— Faites attention !
David glissa un bras autour de la taille d’Evelyn pour l’aider à franchir un minuscule ruisseau bouillonnant qui traversait le sentier.
— Merci, murmura-t-elle en se dégageant. Il sait qu’il est une belle image. Ne te laisse pas posséder par ce visage d’archange, ma petite vieille.
Ils continuèrent de grimper en silence au milieu de chênes et d’épicéas alignés au cordeau et régulièrement espacés. Et ses dents ! Ce n’est pas vrai ! C’est une girl-scout en fleur qu’ils auraient dû charger de ce travail, pas une journaliste.
David l’observait : Pourquoi Cobb m’a-t-il choisi pour lui faire faire la visite ? se demandait-il. Tient-il en si piètre estime mon travail pour m’avoir mis sur la touche et m’avoir chargé de jouer les boy-scouts avec elle ?
Il fallait qu’il se contrôle pour que son expression ne trahisse pas sa mauvaise humeur. La visiteuse avait toutes les peines du monde à le suivre avec ses chaussures à bouts découpés. Pris d’une impulsion subite, il déclencha d’un coup de langue le communicateur inséré dans sa dernière molaire et murmura d’une voix si basse que personne ne pouvait l’entendre en dehors de l’émetteur miniature : « Evelyn Hall, arrivée la semaine dernière. Dossier, je vous prie. »
À peine eut-il fait quatre pas que la pastille réceptrice microscopique implantée derrière son oreille se mit à grésiller : « Evelyn L. Hall. Vingt-six ans. Née à Londres-Métropole. Études dans divers établissements d’État du grand Londres. Sortie de l’université polytechnique de Plymouth. Diplômée de l’école de journalisme. Documentaliste, puis reporter à l’International News Syndicate. Terminé pour la vie professionnelle. Mensurations… »

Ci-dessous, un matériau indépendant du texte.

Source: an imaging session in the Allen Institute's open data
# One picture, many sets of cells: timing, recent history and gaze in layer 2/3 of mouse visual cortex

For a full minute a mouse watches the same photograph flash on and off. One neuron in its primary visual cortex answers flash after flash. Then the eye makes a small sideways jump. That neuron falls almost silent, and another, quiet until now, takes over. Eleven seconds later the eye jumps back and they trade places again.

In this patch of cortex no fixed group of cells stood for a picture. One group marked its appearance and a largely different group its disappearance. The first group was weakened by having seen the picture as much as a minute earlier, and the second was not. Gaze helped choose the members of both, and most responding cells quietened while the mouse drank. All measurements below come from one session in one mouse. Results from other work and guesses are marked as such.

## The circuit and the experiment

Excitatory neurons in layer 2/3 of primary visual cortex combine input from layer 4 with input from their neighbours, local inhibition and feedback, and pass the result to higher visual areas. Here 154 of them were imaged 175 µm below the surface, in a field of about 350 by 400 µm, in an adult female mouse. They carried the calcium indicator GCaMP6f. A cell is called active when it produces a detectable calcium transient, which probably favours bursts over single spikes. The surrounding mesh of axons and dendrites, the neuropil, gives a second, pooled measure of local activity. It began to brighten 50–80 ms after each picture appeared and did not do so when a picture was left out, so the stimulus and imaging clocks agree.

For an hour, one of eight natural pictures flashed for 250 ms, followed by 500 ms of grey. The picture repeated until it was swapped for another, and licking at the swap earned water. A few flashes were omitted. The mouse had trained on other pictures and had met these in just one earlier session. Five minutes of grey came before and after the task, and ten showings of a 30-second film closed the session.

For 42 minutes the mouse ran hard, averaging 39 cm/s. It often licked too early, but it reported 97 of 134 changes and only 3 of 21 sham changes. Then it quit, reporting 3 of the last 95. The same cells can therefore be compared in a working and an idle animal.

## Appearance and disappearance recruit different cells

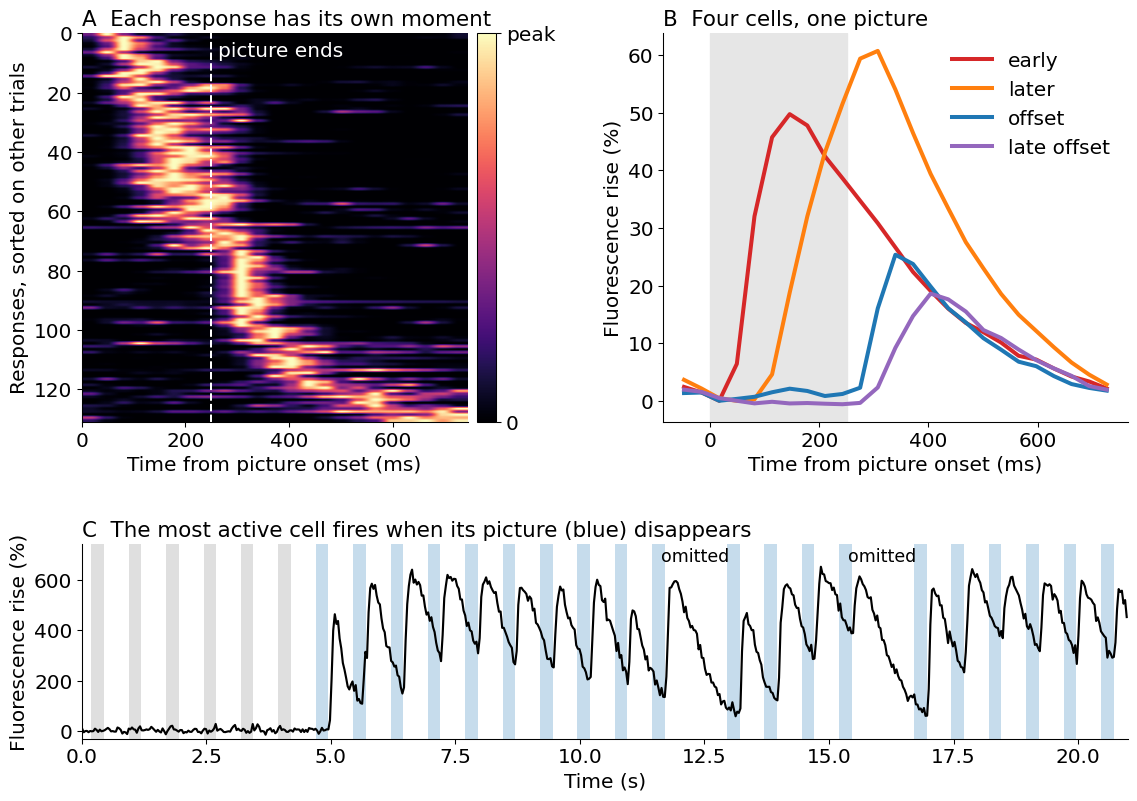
Activity was sparse, with about four cells active on a typical flash. Half the cells, 79, had at least one response, meaning activity that was locked to the flash cycle and occurred on more than 5% of a picture's flashes. Of these, 45 answered only one picture. Even so, the median response occurred on just one flash in ten.

Each of the 131 responses had its own moment (panels A and B), typically reproducible to about 30 ms between separate halves of the trials. Thirty-six peaked early, within 160 ms of onset, and 36 between 160 and 280 ms. The remaining 59, or 45%, peaked after the picture had gone: 45 in an offset wave at 280–450 ms and 14 later in the grey. The wave crested sharply 60 ms after the picture ended, which suggests that the ending triggered it, although picture duration never varied. Forty-four cells responded only to pictures being present, 19 only after they ended, and 16 did both, for different pictures. Stray light from the neuropil is an unlikely source, since 123 responses survived a much stronger correction for it.

The offset wave was not an echo of the onset. The picture-specific patterns in the two periods were each repeatable (correlations of 0.95 and 0.88) but hardly resembled each other (0.10). The set of active cells identified the picture on 73% of held-out flashes while it was on screen and on 49% just afterwards, against 12.5% by chance. A readout built on the onset cells managed only 18% on the offset wave, though the reverse transfer did better, at 37%.

The most active neuron in the field was an offset cell (panel C). It fired when its favourite picture vanished, on 589 of 593 flashes, typically reaching more than six times its resting brightness. It also answered about half the flashes of two other pictures. It alone supplied a third of the summed transient amplitude during the task, a share that its slow calcium decay may inflate. It is left out of the pooled measures of activity and picture identification given here, which it would otherwise distort.

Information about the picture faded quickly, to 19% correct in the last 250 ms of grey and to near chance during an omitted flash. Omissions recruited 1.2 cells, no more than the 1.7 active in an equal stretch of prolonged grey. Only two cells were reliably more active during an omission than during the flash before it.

David coupa l’ordinateur d’un nouveau coup de langue. Les renseignements d’état civil ne l’intéressaient pas. Il lui suffisait de la voir. Elle était presque aussi grande que lui — un mètre soixante-quinze — et on devinait à sa silhouette épanouie et bien étoffée qu’elle menait un combat constant contre les kilos.